Nach Angaben von Korrespondent.net: Das kalifornische Unternehmen Figure AI hat den Abschluss des Betriebs seiner humanoiden Roboter Figure 02 bekannt gegeben, wie Interesting Engineering berichtet. Dies geschah nach einem 11-monatigen Pilotprojekt im BMW-Werk in Spartanburg, South Carolina, wo die Roboter an der Produktionslinie arbeiteten.
Ergebnisse der Roboterarbeit
Während ihrer Nutzung halfen die Roboter dabei, über 30.000 BMW X3 zusammenzubauen und mehr als 90.000 Metallkomponenten zu laden. Das Unternehmen zeigte auch ein Video, das zahlreiche Schäden an den Gehäusen der Roboter dokumentiert, was auf ihre langanhaltende Nutzung in anspruchsvollen Produktionsbedingungen hinweist.

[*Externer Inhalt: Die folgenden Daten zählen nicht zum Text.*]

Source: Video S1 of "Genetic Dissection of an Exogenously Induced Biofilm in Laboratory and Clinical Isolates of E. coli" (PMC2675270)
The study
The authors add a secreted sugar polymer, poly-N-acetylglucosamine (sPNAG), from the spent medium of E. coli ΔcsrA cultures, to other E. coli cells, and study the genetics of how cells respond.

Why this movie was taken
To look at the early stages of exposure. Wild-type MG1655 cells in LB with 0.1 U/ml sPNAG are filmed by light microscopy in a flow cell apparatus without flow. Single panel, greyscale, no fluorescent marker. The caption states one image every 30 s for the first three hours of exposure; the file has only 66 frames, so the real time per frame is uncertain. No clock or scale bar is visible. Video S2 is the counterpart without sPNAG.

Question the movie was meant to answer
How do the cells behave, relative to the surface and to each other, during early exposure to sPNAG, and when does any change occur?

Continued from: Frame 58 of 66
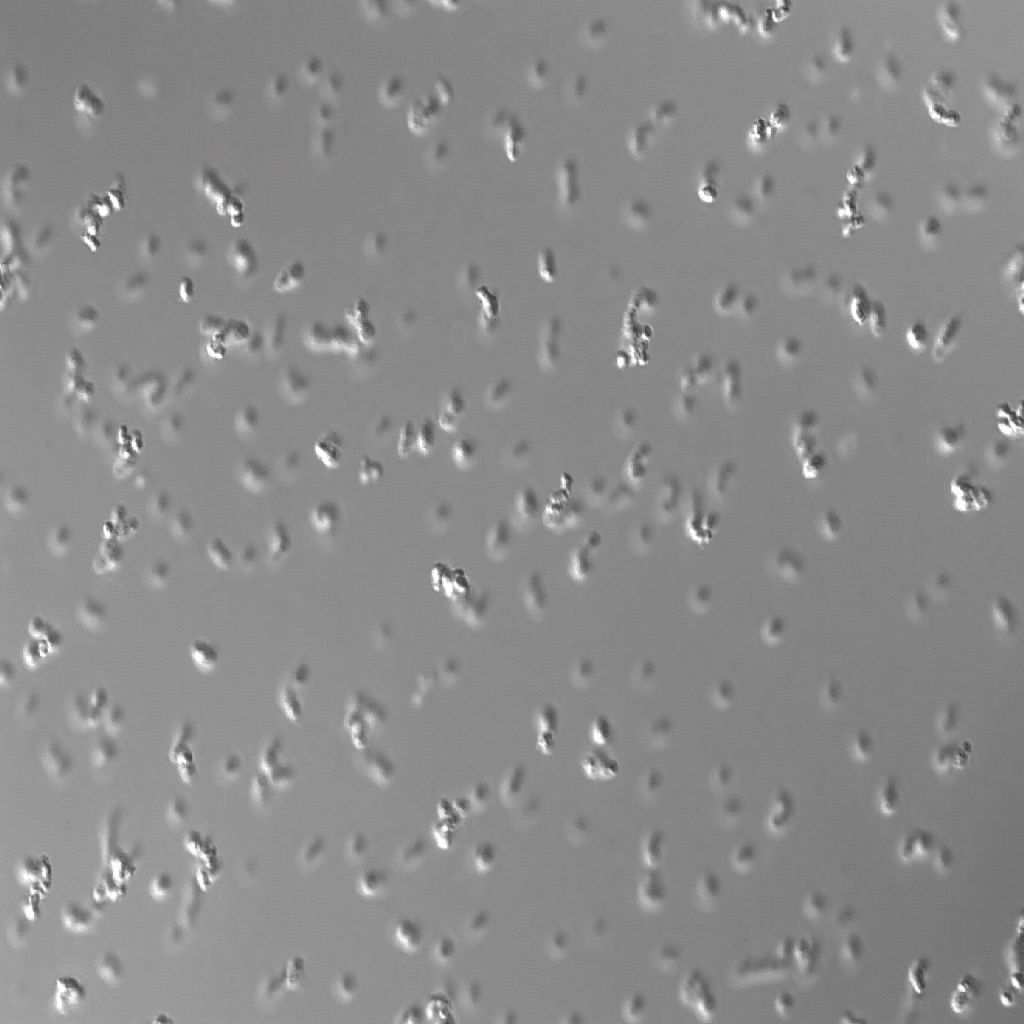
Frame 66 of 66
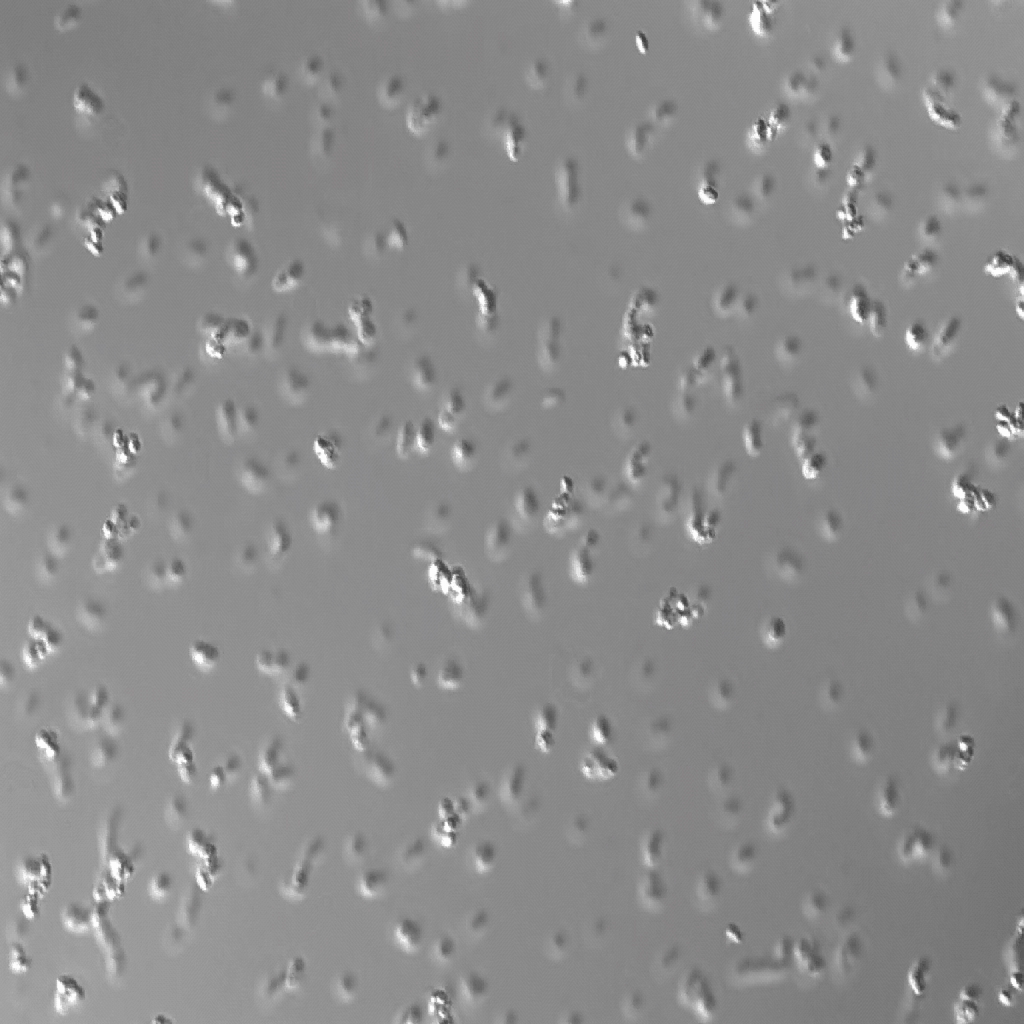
Cells are still being captured, and to the end of the movie the suspension keeps delivering preassembled clumps. In the latest frame a dense group of ten or so cells comes into focus over open surface; a blurred mass of similar size lay nearby one frame earlier, probably the same clump descending. Focus now lies above the flat-lying residents, so this clump has probably not touched down and its hold is untested. A branched group settles near other residents and stays for most of the interval, and at frame 65 a multicellular cluster gains a long side chain that is still there in the final frame. Contact still does not guarantee capture: a small group touches a resident pair and is gone one frame later. The aggregate whose arm folded in shows a blurred extension again, so some folds may stay loose or it has caught new cells.

Over the whole movie, landing came first, joined arrivals and seeding followed, then clump merging and compaction. Every first-frame cell I can follow keeps its place, and isolated ones never clearly lengthen or divide; late arrivals from suspension are no longer than early ones. Aggregation here needs no visible growth, which favours passive bridging, probably by sPNAG, and fits killed cells better than growing ones, but the interval is too uncertain to settle it.

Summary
*E. coli* cells build a surface population by landing from suspension and sticking to one another, not by visible growth. About fifteen mostly single cells were present at frame 1, roughly fifty in-focus cells by frame 10, and about a hundred cells or groups by frame 19, when many newcomers arrived already joined. From frames 19 to 35, settled cells seeded clusters by capturing passing cells, and landings on bare surface thinned. Clumps travelled and merged around frame 40, and some open chains folded into compact clusters, first near frame 16 and again from frames 45 to 57. Preassembled clumps were still arriving at frame 66, while many singles stayed alone and some loosely held groups moved off.

Positively charged sPNAG probably bridges negatively charged envelopes, with jostling bringing more contacts together; native adhesins could contribute. Frame 19 is about 9 minutes at 30 s per frame or 36 minutes at 2 min; frame 66 is about 33 minutes or 2 h 10 min. Frame sampling could make both wrong.

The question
Partly answered. Cells settle first, mostly singly (frames 1 to 10), and every early resident that can be followed keeps its place. Joined arrivals become common by frame 19, and surface clusters clearly grow by frames 26 to 35, then merge and compact through frame 66. The change is gradual, with no single onset, and clumping probably begins in suspension, out of view.

The study's other available movie is a useful but imperfect comparison: the files named Video S2 and Video S3 hold the same film, and because its cells lengthen and divide it is probably the polymer-free one. There too cells land, so settling alone does not need sPNAG. At similar crowding, however, groups of four or more hold about 5% of its cells, against nearly 20% here (frames 19 to 26), and joined arrivals are far less prominent. That supports an sPNAG effect on clumping. It does not establish a living response: here residents and late newcomers show no growth, which favours killed cells and a passive mechanism. Focus rises above the settled cells, the interval is uncertain and a long lag could look the same, so this is likely, not proven.

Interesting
1. Open chains become compact clusters (notably frames 45 to 57), sometimes within one frame step. Jostling may trap folds with new bridges, or motile members may pull. The change is fairly certain, the cause is not. Faster three-dimensional imaging of live, killed and flagella-less cells would separate these.

2. A few settled cells abruptly lose most of their contrast while a faint outline stays put (frames 33 to 50). They probably leak their cytoplasm and leave ghosts still fixed to the surface, as lysing *E. coli* can (PMC3869158). The fading is clear and far faster than the loss of focus; lysis is inferred. A dye that enters only leaky cells would test it, and would show whether ghosts still capture partners.

3. Clumps hold together while they travel, and one that lingered beside residents for about six frames moved off whole (frames 50 to 57). Cell-cell bonds may outlast surface bonds, so the two could use different adhesins. Moderately sure, since that clump may never have attached. Measuring detachment and breakup under stepped flow, with fimbrial mutants and varied sPNAG doses, would test it.

Excited to share our F.02 robots have contributed to the production of 30,000 cars at BMWToday we're sharing our learnings from an 11-month real world deployment as the F.02 fleet retires pic.twitter.com/rfWvb9PZzl
— Figure (@Figure_robot) November 19, 2025
Schlussfolgerungen von Figure AI
Das Unternehmen Figure betonte, dass die Abnutzungsspuren bestätigen, dass die Zusammenarbeit mit BMW kein reines Experiment war. Die F.02-Roboter arbeiteten fast ein Jahr lang erfolgreich seit der Einführung. Nach der anfänglichen Einrichtung integrierten sie sich schnell in den Arbeitsprozess und arbeiteten im zehnten Monat ihrer Nutzung bereits in vollem Umfang.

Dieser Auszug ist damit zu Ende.